▶ INFORMATION PROVIDED:

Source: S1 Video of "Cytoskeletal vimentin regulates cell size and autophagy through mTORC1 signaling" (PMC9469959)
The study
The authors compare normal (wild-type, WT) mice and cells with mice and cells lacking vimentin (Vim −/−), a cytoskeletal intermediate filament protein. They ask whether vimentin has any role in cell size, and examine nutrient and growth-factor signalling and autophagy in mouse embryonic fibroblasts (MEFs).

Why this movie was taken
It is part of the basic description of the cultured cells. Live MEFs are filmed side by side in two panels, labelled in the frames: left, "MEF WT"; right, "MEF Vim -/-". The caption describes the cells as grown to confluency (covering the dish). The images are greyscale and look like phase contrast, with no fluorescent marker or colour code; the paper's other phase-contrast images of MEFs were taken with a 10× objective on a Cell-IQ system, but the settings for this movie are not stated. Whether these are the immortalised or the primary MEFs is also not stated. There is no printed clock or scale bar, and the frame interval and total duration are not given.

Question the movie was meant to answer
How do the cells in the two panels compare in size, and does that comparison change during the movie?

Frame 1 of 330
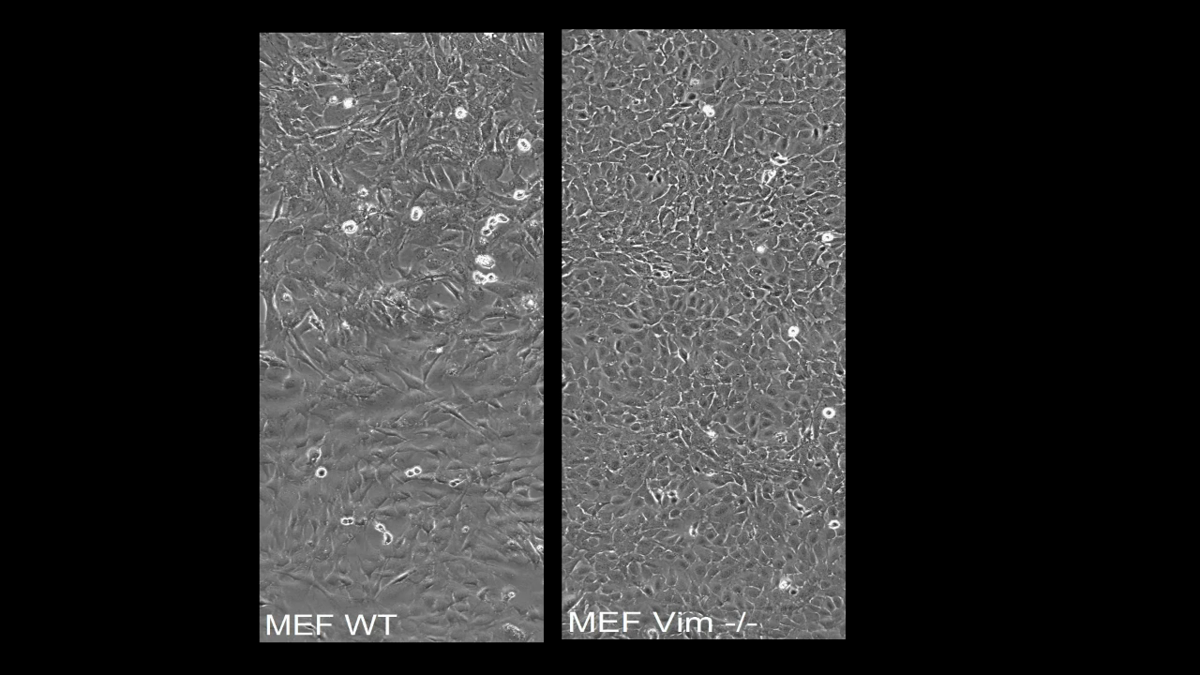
Mouse embryonic fibroblasts, connective-tissue cells that spread on the dish by pulling with actin and gripping through adhesions, form a confluent sheet in each panel. In normal fibroblasts, vimentin filaments run from around the nucleus toward the periphery, giving mechanical resilience and helping position organelles; the Vim −/− cells lack that network. A cell's size reflects the balance between growth, driven by nutrient and growth-factor signalling such as the mTORC1 pathway, and division. The experiment asks whether vimentin feeds into that balance.

The two populations already differ. WT cells are broad, thin and often spindle-shaped, overlapping so that many borders are hard to trace. Vim −/− cells pack as small polygons with distinct phase-bright edges, an almost epithelial-looking cobblestone, with many more cells in a similar area. If the magnifications match, each knockout cell covers less of the dish. That is footprint, not volume: denser packing or weaker spreading could shrink it without reducing cell mass.

Rounded, refractile cells sit on both sheets. Several in the WT occur as touching pairs, probably daughters of recent divisions, while irregular, granular ones may be dying; a single frame cannot separate these. Both cultures therefore begin crowded, and possibly still proliferating.

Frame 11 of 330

▶ TASK OBJECTIVE: Apart from the pictures, all of the data should be repeated exactly.

▶ RESULT OF THIS TASK:
Source: S1 Video of "Cytoskeletal vimentin regulates cell size and autophagy through mTORC1 signaling" (PMC9469959)
The study
The authors compare normal (wild-type, WT) mice and cells with mice and cells lacking vimentin (Vim −/−), a cytoskeletal intermediate filament protein. They ask whether vimentin has any role in cell size, and examine nutrient and growth-factor signalling and autophagy in mouse embryonic fibroblasts (MEFs).

Why this movie was taken
It is part of the basic description of the cultured cells. Live MEFs are filmed side by side in two panels, labelled in the frames: left, "MEF WT"; right, "MEF Vim -/-". The caption describes the cells as grown to confluency (covering the dish). The images are greyscale and look like phase contrast, with no fluorescent marker or colour code; the paper's other phase-contrast images of MEFs were taken with a 10× objective on a Cell-IQ system, but the settings for this movie are not stated. Whether these are the immortalised or the primary MEFs is also not stated. There is no printed clock or scale bar, and the frame interval and total duration are not given.

Question the movie was meant to answer
How do the cells in the two panels compare in size, and does that comparison change during the movie?

Frame 1 of 330
Mouse embryonic fibroblasts, connective-tissue cells that spread on the dish by pulling with actin and gripping through adhesions, form a confluent sheet in each panel. In normal fibroblasts, vimentin filaments run from around the nucleus toward the periphery, giving mechanical resilience and helping position organelles; the Vim −/− cells lack that network. A cell's size reflects the balance between growth, driven by nutrient and growth-factor signalling such as the mTORC1 pathway, and division. The experiment asks whether vimentin feeds into that balance.

The two populations already differ. WT cells are broad, thin and often spindle-shaped, overlapping so that many borders are hard to trace. Vim −/− cells pack as small polygons with distinct phase-bright edges, an almost epithelial-looking cobblestone, with many more cells in a similar area. If the magnifications match, each knockout cell covers less of the dish. That is footprint, not volume: denser packing or weaker spreading could shrink it without reducing cell mass.

Rounded, refractile cells sit on both sheets. Several in the WT occur as touching pairs, probably daughters of recent divisions, while irregular, granular ones may be dying; a single frame cannot separate these. Both cultures therefore begin crowded, and possibly still proliferating.

Frame 11 of 330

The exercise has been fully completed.